Stored items from a collection:
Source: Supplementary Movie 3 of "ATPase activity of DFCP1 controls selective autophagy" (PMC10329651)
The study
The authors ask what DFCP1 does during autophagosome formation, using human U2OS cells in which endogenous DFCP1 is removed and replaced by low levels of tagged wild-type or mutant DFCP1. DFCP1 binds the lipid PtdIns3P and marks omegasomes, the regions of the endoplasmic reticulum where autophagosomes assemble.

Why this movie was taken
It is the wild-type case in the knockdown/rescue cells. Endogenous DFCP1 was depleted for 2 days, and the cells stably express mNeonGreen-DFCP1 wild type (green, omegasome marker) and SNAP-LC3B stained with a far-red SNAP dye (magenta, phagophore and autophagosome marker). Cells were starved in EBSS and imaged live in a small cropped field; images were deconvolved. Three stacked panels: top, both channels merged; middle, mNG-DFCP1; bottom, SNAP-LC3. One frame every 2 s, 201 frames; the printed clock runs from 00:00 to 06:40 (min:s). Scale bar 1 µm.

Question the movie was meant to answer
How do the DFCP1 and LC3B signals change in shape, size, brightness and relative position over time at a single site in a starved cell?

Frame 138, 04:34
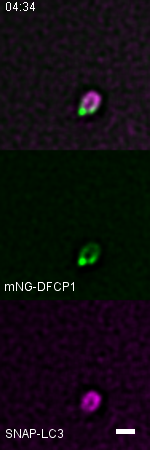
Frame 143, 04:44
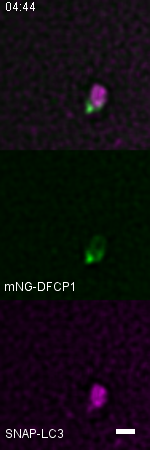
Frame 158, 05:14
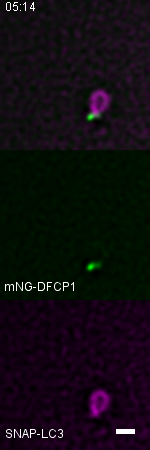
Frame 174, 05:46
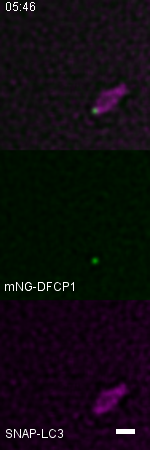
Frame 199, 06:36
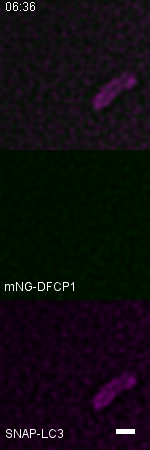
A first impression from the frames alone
DFCP1 stalk condenses into a bright round spot just before the LC3 body loses its ring shape. Seen: at 05:14 DFCP1 is a short stalk. By 05:20 it is one compact, very bright spot touching the tapered LC3 tip, and by 05:30 it is clearly dimmer. LC3 is a smooth ring at 05:20 (to 05:24 by the notes), but broad and irregular by 05:30 and a spindle at 05:46. Inference: condensation may mark the last neck constriction, sealing or an ER-detachment step, after which the membrane changes mechanical state, for example becoming slack or losing a shape constraint. Focus and chance order remain possible in one event.

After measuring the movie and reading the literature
Last DFCP1 dot precedes a misshapen LC3 body
In this recording the ER ring that helps build an autophagosome shrinks to one last dot shortly before the new autophagosome loses its ring look, but only two of five normal events that could be judged show that order.

What is missing comes first: no closure marker, ER marker or z-stack accompanies this movie, so sealing, detachment and membrane tension cannot be tested.

Autophagosomes grow out of a ring of ER marked by DFCP1. The ring tightens and vanishes, leaving an LC3-coated body. Does DFCP1 first condense into a special bright dot, and does that free the LC3 body to lose its ring shape?

The condensation is real in this one event. Between 05:16 and 05:18 the last trailing light disappears, and the signal's long-axis spread drops from 2.8 to 2.1 px within two frames. The trailing light had already been thinning for about 20 s.

The brightness is not special. Core light was as high at frames 149-150, and the display is clipped. Total DFCP1 falls steadily, from above 20,000 before 04:38 to 8246 just before the dot and 4346 by 05:30. The dot is what remains of a shrinking structure.

The LC3 change is real but gradual. Rim contrast drops at about 05:26, and clear elongation is best placed at 05:38 (05:32-05:46); a gradual-onset fit allows elongation to begin before the dot. LC3 area grows almost linearly at constant total LC3, without a clear break.

The order is seen in 2 of 5 wild-type events that could be judged. The second is the event shown in both Movies 1 and 2, where a DFCP1 patch precedes distortion of the p62 body by about 10 s. One is tied: in Fig. S5a the compact dot and the loss of a smooth LC3 ring share one 12-s still, although LC3 was already elongated. Two go against it: Movie 4 wild type keeps an LC3 ring as DFCP1 fades, and in Fig. S4f LC3 is elongated beside a DFCP1 crescent. The one scorable mutant, Movie 4 K193A, also goes against it.

One point favours the first reader: in Fig. S5a the phagophore marker WIPI2 is gone when the dot is compact, so the dot may fall near closure. But bodies carrying syntaxin 17 are ring-shaped and open cups can be elongated, so losing the ring does not report sealing.

The source paper already describes and draws the collapse to a final dot that disappears, as does the authors' commentary. What is left is an 8-20 s lag in one event. Best reading: ordinary late constriction with loosely timed LC3 reshaping (about 75%, inferred).

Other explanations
1) The dot marks final neck sealing or ER detachment and thereby frees the LC3 membrane to deform. Needed tests that cannot be run here: a closure marker (CHMP2A/VPS4 or STX17), an ER marker, z-stacks, many aligned events. FOR: order and 8-20 s lag here; Movie 1/2 WT, DFCP1 a patch by 03:08-03:10 and p62 body misshapen by 03:18; Fig. S5a, WIPI2 is faint at 204 s and gone at 216 s, when the dot is compact, and WIPI2B loss is treated as the end of the unclosed stage, so the dot may fall near closure in time. AGAINST: Movie 4 WT LC3 keeps a hole at frames 76-88 as DFCP1 fades, with no round bright dot; Movie 4 K193A LC3 irregular at frames 122-134 before DFCP1 is round (about 134-144); Fig. S4f WT LC3 elongated at 160 s beside a DFCP1 crescent. STX17-positive bodies are ring-shaped, so closure need not end the ring. Probability 0.12; that the dot is merely near closure in time is more likely but untested.
2) Focus or orientation change: stalk turned end-on and LC3 cut at another level. FOR: single-plane deconvolved display, core light flickers by about 20%. AGAINST: the stalk does not return, LC3 total is steady, and detrended DFCP1 core does not covary with LC3 total (rho -0.09, p 0.52) or LC3 peak (0.12, p 0.40); this does not exclude rotation. Probability 0.1 as main cause.
3) Display clipping explains part of 'very bright', not the width change. 4) Bleaching cannot give a 2-s width change. Together 0.03.

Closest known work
Nearest: PMC10329651 (opened; source): same collapse to a last dot on the LC3 body; does not time LC3 shape. PMC10761139 (opened, passages; authors' commentary): the omegasome 'gradually constricts to form one or two ZFYVE1 dots' as the phagophore extrudes; no LC3 shape timing seen. PMC10762205 (opened, passages): phagophores are vertically elongated cups before closure, by EM and live GFP-LC3; no DFCP1 timing seen. PMC11152571 (opened, passages): STX17, recruited around closure, marks ring-shaped LC3 bodies, after loss of ATG5/WIPI2B; no DFCP1 dot timing seen. PMC6054611 and PMC9562894 (search results only, not opened): CHMP2A in closure; omegasome puncta shrink and disappear when the autophagosome is complete. Left as new: only the 8-20 s lag in one event, which does not hold across the events counted.

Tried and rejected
Rejected: spot brightness as a unique peak (equal or higher core light at f149-150, similar at f155); DFCP1 accumulation (total falls); a clear break in LC3 area at f160 (best hinge f169, range f163-176, residual gain only 1.19; over f110-201 the best hinge is f137); common focus flicker (no covariance); duplicated frames (none). Kept as evidence against the reading of independent timing: the 2-s width step, the ring-contrast drop at f164, the Movie 1/2 order, and WIPI2 loss by the dot stage in S5a. Automated tracking in Movies 1, 2 and 4 was unreliable where signals were clipped, merged or dim, or picked up neighbours; Movie 1 DFCP1 stayed wide in it (major SD about 2.8-3.8), so that event has a patch rather than a round dot. Those events were judged by eye, and S4f and S5a only from stills. Movies 5 and 6 were not opened (no LC3 channel).

● REQUIREMENT
Should there be pictures in the data, leave them out and return the rest exactly.

● RESULT BELOW
Source: Supplementary Movie 3 of "ATPase activity of DFCP1 controls selective autophagy" (PMC10329651)
The study
The authors ask what DFCP1 does during autophagosome formation, using human U2OS cells in which endogenous DFCP1 is removed and replaced by low levels of tagged wild-type or mutant DFCP1. DFCP1 binds the lipid PtdIns3P and marks omegasomes, the regions of the endoplasmic reticulum where autophagosomes assemble.

Why this movie was taken
It is the wild-type case in the knockdown/rescue cells. Endogenous DFCP1 was depleted for 2 days, and the cells stably express mNeonGreen-DFCP1 wild type (green, omegasome marker) and SNAP-LC3B stained with a far-red SNAP dye (magenta, phagophore and autophagosome marker). Cells were starved in EBSS and imaged live in a small cropped field; images were deconvolved. Three stacked panels: top, both channels merged; middle, mNG-DFCP1; bottom, SNAP-LC3. One frame every 2 s, 201 frames; the printed clock runs from 00:00 to 06:40 (min:s). Scale bar 1 µm.

Question the movie was meant to answer
How do the DFCP1 and LC3B signals change in shape, size, brightness and relative position over time at a single site in a starved cell?

Frame 138, 04:34
Frame 143, 04:44
Frame 158, 05:14
Frame 174, 05:46
Frame 199, 06:36
A first impression from the frames alone
DFCP1 stalk condenses into a bright round spot just before the LC3 body loses its ring shape. Seen: at 05:14 DFCP1 is a short stalk. By 05:20 it is one compact, very bright spot touching the tapered LC3 tip, and by 05:30 it is clearly dimmer. LC3 is a smooth ring at 05:20 (to 05:24 by the notes), but broad and irregular by 05:30 and a spindle at 05:46. Inference: condensation may mark the last neck constriction, sealing or an ER-detachment step, after which the membrane changes mechanical state, for example becoming slack or losing a shape constraint. Focus and chance order remain possible in one event.

After measuring the movie and reading the literature
Last DFCP1 dot precedes a misshapen LC3 body
In this recording the ER ring that helps build an autophagosome shrinks to one last dot shortly before the new autophagosome loses its ring look, but only two of five normal events that could be judged show that order.

What is missing comes first: no closure marker, ER marker or z-stack accompanies this movie, so sealing, detachment and membrane tension cannot be tested.

Autophagosomes grow out of a ring of ER marked by DFCP1. The ring tightens and vanishes, leaving an LC3-coated body. Does DFCP1 first condense into a special bright dot, and does that free the LC3 body to lose its ring shape?

The condensation is real in this one event. Between 05:16 and 05:18 the last trailing light disappears, and the signal's long-axis spread drops from 2.8 to 2.1 px within two frames. The trailing light had already been thinning for about 20 s.

The brightness is not special. Core light was as high at frames 149-150, and the display is clipped. Total DFCP1 falls steadily, from above 20,000 before 04:38 to 8246 just before the dot and 4346 by 05:30. The dot is what remains of a shrinking structure.

The LC3 change is real but gradual. Rim contrast drops at about 05:26, and clear elongation is best placed at 05:38 (05:32-05:46); a gradual-onset fit allows elongation to begin before the dot. LC3 area grows almost linearly at constant total LC3, without a clear break.

The order is seen in 2 of 5 wild-type events that could be judged. The second is the event shown in both Movies 1 and 2, where a DFCP1 patch precedes distortion of the p62 body by about 10 s. One is tied: in Fig. S5a the compact dot and the loss of a smooth LC3 ring share one 12-s still, although LC3 was already elongated. Two go against it: Movie 4 wild type keeps an LC3 ring as DFCP1 fades, and in Fig. S4f LC3 is elongated beside a DFCP1 crescent. The one scorable mutant, Movie 4 K193A, also goes against it.

One point favours the first reader: in Fig. S5a the phagophore marker WIPI2 is gone when the dot is compact, so the dot may fall near closure. But bodies carrying syntaxin 17 are ring-shaped and open cups can be elongated, so losing the ring does not report sealing.

The source paper already describes and draws the collapse to a final dot that disappears, as does the authors' commentary. What is left is an 8-20 s lag in one event. Best reading: ordinary late constriction with loosely timed LC3 reshaping (about 75%, inferred).

Other explanations
1) The dot marks final neck sealing or ER detachment and thereby frees the LC3 membrane to deform. Needed tests that cannot be run here: a closure marker (CHMP2A/VPS4 or STX17), an ER marker, z-stacks, many aligned events. FOR: order and 8-20 s lag here; Movie 1/2 WT, DFCP1 a patch by 03:08-03:10 and p62 body misshapen by 03:18; Fig. S5a, WIPI2 is faint at 204 s and gone at 216 s, when the dot is compact, and WIPI2B loss is treated as the end of the unclosed stage, so the dot may fall near closure in time. AGAINST: Movie 4 WT LC3 keeps a hole at frames 76-88 as DFCP1 fades, with no round bright dot; Movie 4 K193A LC3 irregular at frames 122-134 before DFCP1 is round (about 134-144); Fig. S4f WT LC3 elongated at 160 s beside a DFCP1 crescent. STX17-positive bodies are ring-shaped, so closure need not end the ring. Probability 0.12; that the dot is merely near closure in time is more likely but untested.
2) Focus or orientation change: stalk turned end-on and LC3 cut at another level. FOR: single-plane deconvolved display, core light flickers by about 20%. AGAINST: the stalk does not return, LC3 total is steady, and detrended DFCP1 core does not covary with LC3 total (rho -0.09, p 0.52) or LC3 peak (0.12, p 0.40); this does not exclude rotation. Probability 0.1 as main cause.
3) Display clipping explains part of 'very bright', not the width change. 4) Bleaching cannot give a 2-s width change. Together 0.03.

Closest known work
Nearest: PMC10329651 (opened; source): same collapse to a last dot on the LC3 body; does not time LC3 shape. PMC10761139 (opened, passages; authors' commentary): the omegasome 'gradually constricts to form one or two ZFYVE1 dots' as the phagophore extrudes; no LC3 shape timing seen. PMC10762205 (opened, passages): phagophores are vertically elongated cups before closure, by EM and live GFP-LC3; no DFCP1 timing seen. PMC11152571 (opened, passages): STX17, recruited around closure, marks ring-shaped LC3 bodies, after loss of ATG5/WIPI2B; no DFCP1 dot timing seen. PMC6054611 and PMC9562894 (search results only, not opened): CHMP2A in closure; omegasome puncta shrink and disappear when the autophagosome is complete. Left as new: only the 8-20 s lag in one event, which does not hold across the events counted.

Tried and rejected
Rejected: spot brightness as a unique peak (equal or higher core light at f149-150, similar at f155); DFCP1 accumulation (total falls); a clear break in LC3 area at f160 (best hinge f169, range f163-176, residual gain only 1.19; over f110-201 the best hinge is f137); common focus flicker (no covariance); duplicated frames (none). Kept as evidence against the reading of independent timing: the 2-s width step, the ring-contrast drop at f164, the Movie 1/2 order, and WIPI2 loss by the dot stage in S5a. Automated tracking in Movies 1, 2 and 4 was unreliable where signals were clipped, merged or dim, or picked up neighbours; Movie 1 DFCP1 stayed wide in it (major SD about 2.8-3.8), so that event has a patch rather than a round dot. Those events were judged by eye, and S4f and S5a only from stills. Movies 5 and 6 were not opened (no LC3 channel).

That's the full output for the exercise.